2) I've had mixed results with this method but you can try it: Convert your image to Lab Color Mode (Image>Convert to profile>Lab Color) Apply a gaussian blur to the A and B channels (try 1.5 pixels to start) Be sure to leave the Luminosity channel alone. Convert back to RGB.

Again, nothing that I'm aware of in Photoshop can touch NeatImage. Give it a look. Good luck!

Jean-Baptiste Queru , Jan 12, 2005; 11:50 a.m.

Typically, I'll select the areas of plain color on which I want to reduce grain, with some margins around (reduce selection by a few pixels), then apply a 2-pixel median filter followed by a small gaussian blur.

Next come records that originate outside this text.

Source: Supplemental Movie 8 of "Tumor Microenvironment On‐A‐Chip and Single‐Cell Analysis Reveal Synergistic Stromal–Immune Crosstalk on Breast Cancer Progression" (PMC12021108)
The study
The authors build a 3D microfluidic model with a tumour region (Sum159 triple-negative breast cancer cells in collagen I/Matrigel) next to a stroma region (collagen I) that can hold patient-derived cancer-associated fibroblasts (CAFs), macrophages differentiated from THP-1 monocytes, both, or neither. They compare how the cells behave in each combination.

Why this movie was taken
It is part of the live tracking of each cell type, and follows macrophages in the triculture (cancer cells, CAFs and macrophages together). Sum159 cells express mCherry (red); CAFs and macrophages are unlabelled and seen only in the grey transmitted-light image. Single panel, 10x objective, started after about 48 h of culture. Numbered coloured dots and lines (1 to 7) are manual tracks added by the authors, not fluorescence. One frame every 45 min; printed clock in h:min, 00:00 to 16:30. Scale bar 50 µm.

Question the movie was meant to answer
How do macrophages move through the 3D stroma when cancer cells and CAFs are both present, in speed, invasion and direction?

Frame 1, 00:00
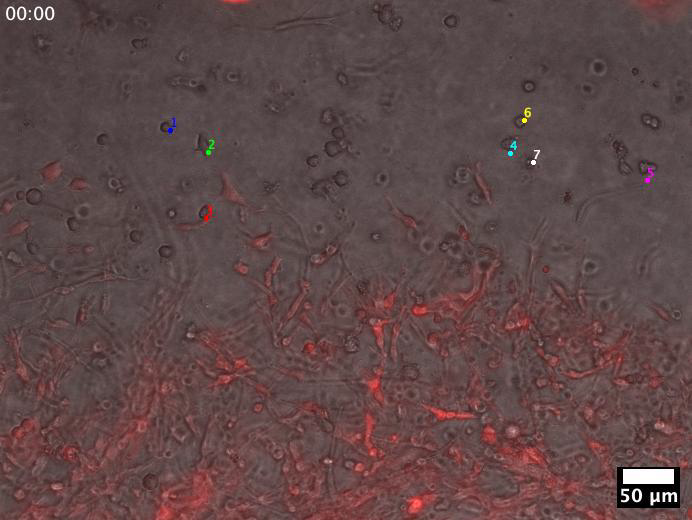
Two compartments meet here. Sum159 cells fill a collagen/Matrigel tumour region and face a collagen I stroma seeded with fibroblasts and macrophages. After about 48 h of culture the boundary is already being breached. mCherry-positive cells are crowded on the tumour side, and beyond them spindle-shaped single cells reach into the stroma, the form expected of mesenchymal, triple-negative cells moving individually through fibres.

Long, thin unlabelled cells among and ahead of them are probably CAFs, which in other systems pull on, align and degrade collagen, opening paths for cancer cells. The compact, rounded unlabelled cells about 10–15 µm across, single or in small clusters, are probably THP-1-derived macrophages. Without a marker, shape is the only guide, and a rounded CAF or dying cell could look similar.

Macrophages in 3D matrix can squeeze through pores with little adhesion or adhere and digest a path, depending on matrix density [PMC6167950]. In other breast tumour models, tumour-derived CSF-1 signals to macrophages [PMC5894135], CCR2 signalling recruits monocytes, and fibroblast CXCL12 attracts motile macrophages [PMC5946803]. The tracks will test whether such cues bias movement toward the tumour or only raise motility.

At this starting point six tracked cells lie in sparse stroma, mostly 100 µm or more from the dense tumour, while cell 3 already sits beside an mCherry-positive cell. Most are rounded with no obvious polarity; cell 2 is tapered, but one frame cannot show whether it is migrating or in which direction.

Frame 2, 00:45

On the whole image, a 1-pixel median filter is usually enough for my taste.

Those aren't advanced tools, though, and they are probably not able to provide results as good as specialized solutions.

Steve Dunn , Jan 12, 2005; 02:13 p.m.

It may depend on what version of Photoshop you're using.

In my old copy of Photoshop LE 4.0, I used to use despeckle (sometimes multiple times on backgrounds, but no more than once on the subject since it tends to remove actual details as well as noise) and, for backgrounds that should be blurry, Gaussian blur. I was never truly happy with the results.

Photoshop Elements 3.0 has a noise removal tool built in. It's not perfect, and I'm sure Noise Ninja et al. do a better job, but at least Elements' tool is configurable, unlike the despeckle tool. So far, I've only used it on film scans (2720 dpi) from 400UC and NPH, but I've been reasonably pleased with the results. And I can still use despeckle and/or Gaussian blur as needed.

I don't know for sure but I wouldn't be at all surprised if recent versions of the full Photoshop product include the noise removal tool as well. If your version of Photoshop has this tool, give it a shot and see how it works; you've already paid for it and it may do the job. If you're not happy, or if you want to try out the competition, Noise Ninja et al. have free trials you can download from their Web sites so you can determine if they're worth the money for your particular application.